ATTENTION: THIS WEB SITE HAS MOVED. The pages you are looking at are no longer being maintained. Please go to http://www.poly.edu/cis/ to visit the new site of the Department of Computer and Information Science at Polytechnic University.

I/O-Efficient Techniques for Computing Pagerank

TR-CIS-2002-03 (11/08/2002)
Yen-Yu Chen, Qingqing Gan, Torsten Suel

pdf version of this paper

Abstract
Over the last few years, most major search engines have integrated link-based ranking techniques in order to provide more accurate search results. One widely known approach is the Pagerank technique, which forms the basis of the Google ranking scheme, and which assigns a global importance measure to each page based on the importance of other pages pointing to it. The main advantage of the Pagerank measure is that it is independent of the query posed by a user; this means that it can be precomputed and then used to optimize the layout of the inverted index structure accordingly. However, computing the Pagerank measure requires implementing an iterative process on a massive graph corresponding to hundreds of millions of web pages and billions of hyperlinks.

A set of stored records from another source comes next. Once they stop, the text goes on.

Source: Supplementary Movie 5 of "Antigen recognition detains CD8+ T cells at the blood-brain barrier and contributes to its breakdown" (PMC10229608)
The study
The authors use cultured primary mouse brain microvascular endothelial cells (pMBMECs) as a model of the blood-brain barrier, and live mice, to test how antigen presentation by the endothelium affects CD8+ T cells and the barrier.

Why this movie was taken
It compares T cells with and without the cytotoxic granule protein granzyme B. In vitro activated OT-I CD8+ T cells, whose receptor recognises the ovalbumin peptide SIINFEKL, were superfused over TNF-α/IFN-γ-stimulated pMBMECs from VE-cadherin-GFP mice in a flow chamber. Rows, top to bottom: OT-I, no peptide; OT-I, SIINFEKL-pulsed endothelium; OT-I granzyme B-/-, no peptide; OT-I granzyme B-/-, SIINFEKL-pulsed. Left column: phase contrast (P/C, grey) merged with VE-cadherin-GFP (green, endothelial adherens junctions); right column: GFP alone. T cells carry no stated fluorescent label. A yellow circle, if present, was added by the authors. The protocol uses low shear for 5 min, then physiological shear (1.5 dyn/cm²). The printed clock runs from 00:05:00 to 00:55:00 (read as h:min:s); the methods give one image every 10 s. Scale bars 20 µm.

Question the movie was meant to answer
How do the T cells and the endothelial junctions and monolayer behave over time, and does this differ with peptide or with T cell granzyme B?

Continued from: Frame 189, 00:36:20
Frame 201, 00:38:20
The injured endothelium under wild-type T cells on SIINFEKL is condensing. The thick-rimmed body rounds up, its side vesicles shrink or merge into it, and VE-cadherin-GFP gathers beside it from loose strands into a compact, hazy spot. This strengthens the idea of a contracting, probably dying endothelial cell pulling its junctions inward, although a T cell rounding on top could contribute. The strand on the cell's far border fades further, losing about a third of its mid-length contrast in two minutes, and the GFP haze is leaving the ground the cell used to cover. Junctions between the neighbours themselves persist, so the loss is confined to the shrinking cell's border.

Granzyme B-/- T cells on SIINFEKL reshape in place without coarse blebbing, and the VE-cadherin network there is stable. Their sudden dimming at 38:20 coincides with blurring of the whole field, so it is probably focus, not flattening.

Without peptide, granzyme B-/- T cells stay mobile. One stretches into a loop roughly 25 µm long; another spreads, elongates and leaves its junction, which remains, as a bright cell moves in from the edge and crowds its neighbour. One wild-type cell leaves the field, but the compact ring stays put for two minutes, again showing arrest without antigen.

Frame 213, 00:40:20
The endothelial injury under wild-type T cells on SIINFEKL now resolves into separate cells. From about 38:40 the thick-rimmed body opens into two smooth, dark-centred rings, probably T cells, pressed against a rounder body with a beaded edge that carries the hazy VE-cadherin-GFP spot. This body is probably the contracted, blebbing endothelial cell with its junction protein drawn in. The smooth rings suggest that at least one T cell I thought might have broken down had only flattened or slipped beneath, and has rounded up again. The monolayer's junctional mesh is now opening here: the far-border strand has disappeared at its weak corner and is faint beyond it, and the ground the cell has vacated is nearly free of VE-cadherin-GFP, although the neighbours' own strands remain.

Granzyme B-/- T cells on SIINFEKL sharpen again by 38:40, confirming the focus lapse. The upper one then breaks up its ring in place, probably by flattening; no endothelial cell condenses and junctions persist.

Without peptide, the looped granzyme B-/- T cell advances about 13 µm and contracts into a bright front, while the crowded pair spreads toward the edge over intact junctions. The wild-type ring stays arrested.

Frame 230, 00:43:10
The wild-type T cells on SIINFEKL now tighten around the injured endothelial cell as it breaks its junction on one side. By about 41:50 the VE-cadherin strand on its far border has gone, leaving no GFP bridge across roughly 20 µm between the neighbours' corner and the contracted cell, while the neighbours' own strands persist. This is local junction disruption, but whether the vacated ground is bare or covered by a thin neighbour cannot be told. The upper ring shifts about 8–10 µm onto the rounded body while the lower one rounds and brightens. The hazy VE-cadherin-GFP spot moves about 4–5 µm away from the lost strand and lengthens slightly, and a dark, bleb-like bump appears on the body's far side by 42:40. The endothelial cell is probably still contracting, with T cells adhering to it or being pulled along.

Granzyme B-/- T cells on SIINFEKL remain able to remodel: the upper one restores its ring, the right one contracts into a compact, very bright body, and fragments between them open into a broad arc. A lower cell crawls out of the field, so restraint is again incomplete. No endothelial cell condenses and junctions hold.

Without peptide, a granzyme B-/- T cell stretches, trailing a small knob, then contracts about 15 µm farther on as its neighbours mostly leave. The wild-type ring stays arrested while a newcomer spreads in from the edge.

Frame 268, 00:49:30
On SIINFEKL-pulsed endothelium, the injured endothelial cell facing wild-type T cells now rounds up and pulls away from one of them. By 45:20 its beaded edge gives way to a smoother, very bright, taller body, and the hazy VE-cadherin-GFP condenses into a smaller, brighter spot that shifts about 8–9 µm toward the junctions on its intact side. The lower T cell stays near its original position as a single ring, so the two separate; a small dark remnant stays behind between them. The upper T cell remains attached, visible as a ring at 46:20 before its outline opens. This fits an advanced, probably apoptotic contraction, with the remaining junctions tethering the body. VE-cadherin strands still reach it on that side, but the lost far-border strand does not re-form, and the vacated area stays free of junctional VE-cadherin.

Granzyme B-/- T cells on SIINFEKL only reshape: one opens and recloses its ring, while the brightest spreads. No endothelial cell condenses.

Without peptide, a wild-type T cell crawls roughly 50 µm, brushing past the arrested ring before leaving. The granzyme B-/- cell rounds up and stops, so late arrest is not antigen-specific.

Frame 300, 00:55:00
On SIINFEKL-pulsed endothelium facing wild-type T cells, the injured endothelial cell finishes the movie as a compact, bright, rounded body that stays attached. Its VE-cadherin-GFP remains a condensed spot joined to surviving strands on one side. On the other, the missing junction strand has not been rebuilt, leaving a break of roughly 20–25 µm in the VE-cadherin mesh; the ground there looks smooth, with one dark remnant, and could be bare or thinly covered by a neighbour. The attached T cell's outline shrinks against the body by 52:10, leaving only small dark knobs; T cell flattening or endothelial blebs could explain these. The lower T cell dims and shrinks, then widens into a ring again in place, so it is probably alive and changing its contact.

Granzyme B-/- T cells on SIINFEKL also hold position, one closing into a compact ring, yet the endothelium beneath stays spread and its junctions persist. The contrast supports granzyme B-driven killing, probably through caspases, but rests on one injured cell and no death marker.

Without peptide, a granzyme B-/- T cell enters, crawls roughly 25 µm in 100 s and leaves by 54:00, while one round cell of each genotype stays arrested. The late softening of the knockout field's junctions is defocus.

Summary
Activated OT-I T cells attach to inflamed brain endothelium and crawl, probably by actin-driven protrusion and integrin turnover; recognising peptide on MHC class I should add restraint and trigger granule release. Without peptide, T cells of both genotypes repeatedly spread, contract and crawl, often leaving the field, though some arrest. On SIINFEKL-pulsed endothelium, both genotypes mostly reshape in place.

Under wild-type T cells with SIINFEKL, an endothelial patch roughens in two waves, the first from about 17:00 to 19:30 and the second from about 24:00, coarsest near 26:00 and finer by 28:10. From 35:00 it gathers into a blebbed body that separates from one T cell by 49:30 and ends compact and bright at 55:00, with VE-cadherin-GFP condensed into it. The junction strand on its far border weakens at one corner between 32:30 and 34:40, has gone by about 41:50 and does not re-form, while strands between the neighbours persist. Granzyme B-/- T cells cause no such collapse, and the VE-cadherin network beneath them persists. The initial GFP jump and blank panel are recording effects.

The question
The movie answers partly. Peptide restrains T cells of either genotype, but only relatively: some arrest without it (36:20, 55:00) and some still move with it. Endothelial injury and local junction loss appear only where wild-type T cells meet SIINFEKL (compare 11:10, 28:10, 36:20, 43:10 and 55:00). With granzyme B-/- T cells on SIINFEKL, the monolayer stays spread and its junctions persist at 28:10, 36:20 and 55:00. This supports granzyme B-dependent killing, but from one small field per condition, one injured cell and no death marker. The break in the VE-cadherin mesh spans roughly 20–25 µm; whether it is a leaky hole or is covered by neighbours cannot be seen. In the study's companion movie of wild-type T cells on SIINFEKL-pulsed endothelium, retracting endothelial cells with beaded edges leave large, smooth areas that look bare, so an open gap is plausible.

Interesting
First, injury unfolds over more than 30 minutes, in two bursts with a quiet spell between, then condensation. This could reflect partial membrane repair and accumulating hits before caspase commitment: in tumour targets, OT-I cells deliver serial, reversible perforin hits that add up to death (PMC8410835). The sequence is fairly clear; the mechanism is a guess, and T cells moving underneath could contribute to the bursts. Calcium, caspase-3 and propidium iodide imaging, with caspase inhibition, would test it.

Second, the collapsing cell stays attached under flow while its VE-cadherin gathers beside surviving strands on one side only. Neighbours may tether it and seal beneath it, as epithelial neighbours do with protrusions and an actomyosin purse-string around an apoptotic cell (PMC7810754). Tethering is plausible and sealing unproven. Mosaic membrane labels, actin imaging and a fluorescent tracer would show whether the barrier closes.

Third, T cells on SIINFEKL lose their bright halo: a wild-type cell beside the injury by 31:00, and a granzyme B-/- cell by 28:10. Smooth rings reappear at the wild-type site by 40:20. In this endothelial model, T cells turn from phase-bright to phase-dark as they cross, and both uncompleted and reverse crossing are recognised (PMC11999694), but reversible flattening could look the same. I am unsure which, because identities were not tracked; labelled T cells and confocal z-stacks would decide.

In this paper, we study I/O-efficient techniques to perform this iterative computation. We derive two algorithms for Pagerank based on techniques proposed for out-of-core graph algorithms, and compare them to two existing algorithms proposed by Haveliwala. We also consider the implementation of a recently proposed topic-sensitive version of Pagerank. Our experimental results show that for very large data sets, significant improvements over previous results can be achieved on machines with moderate amounts of memory. On the other hand, at most minor improvements are possible on data sets that are only moderately larger than memory, which is the case in many practical scenarios.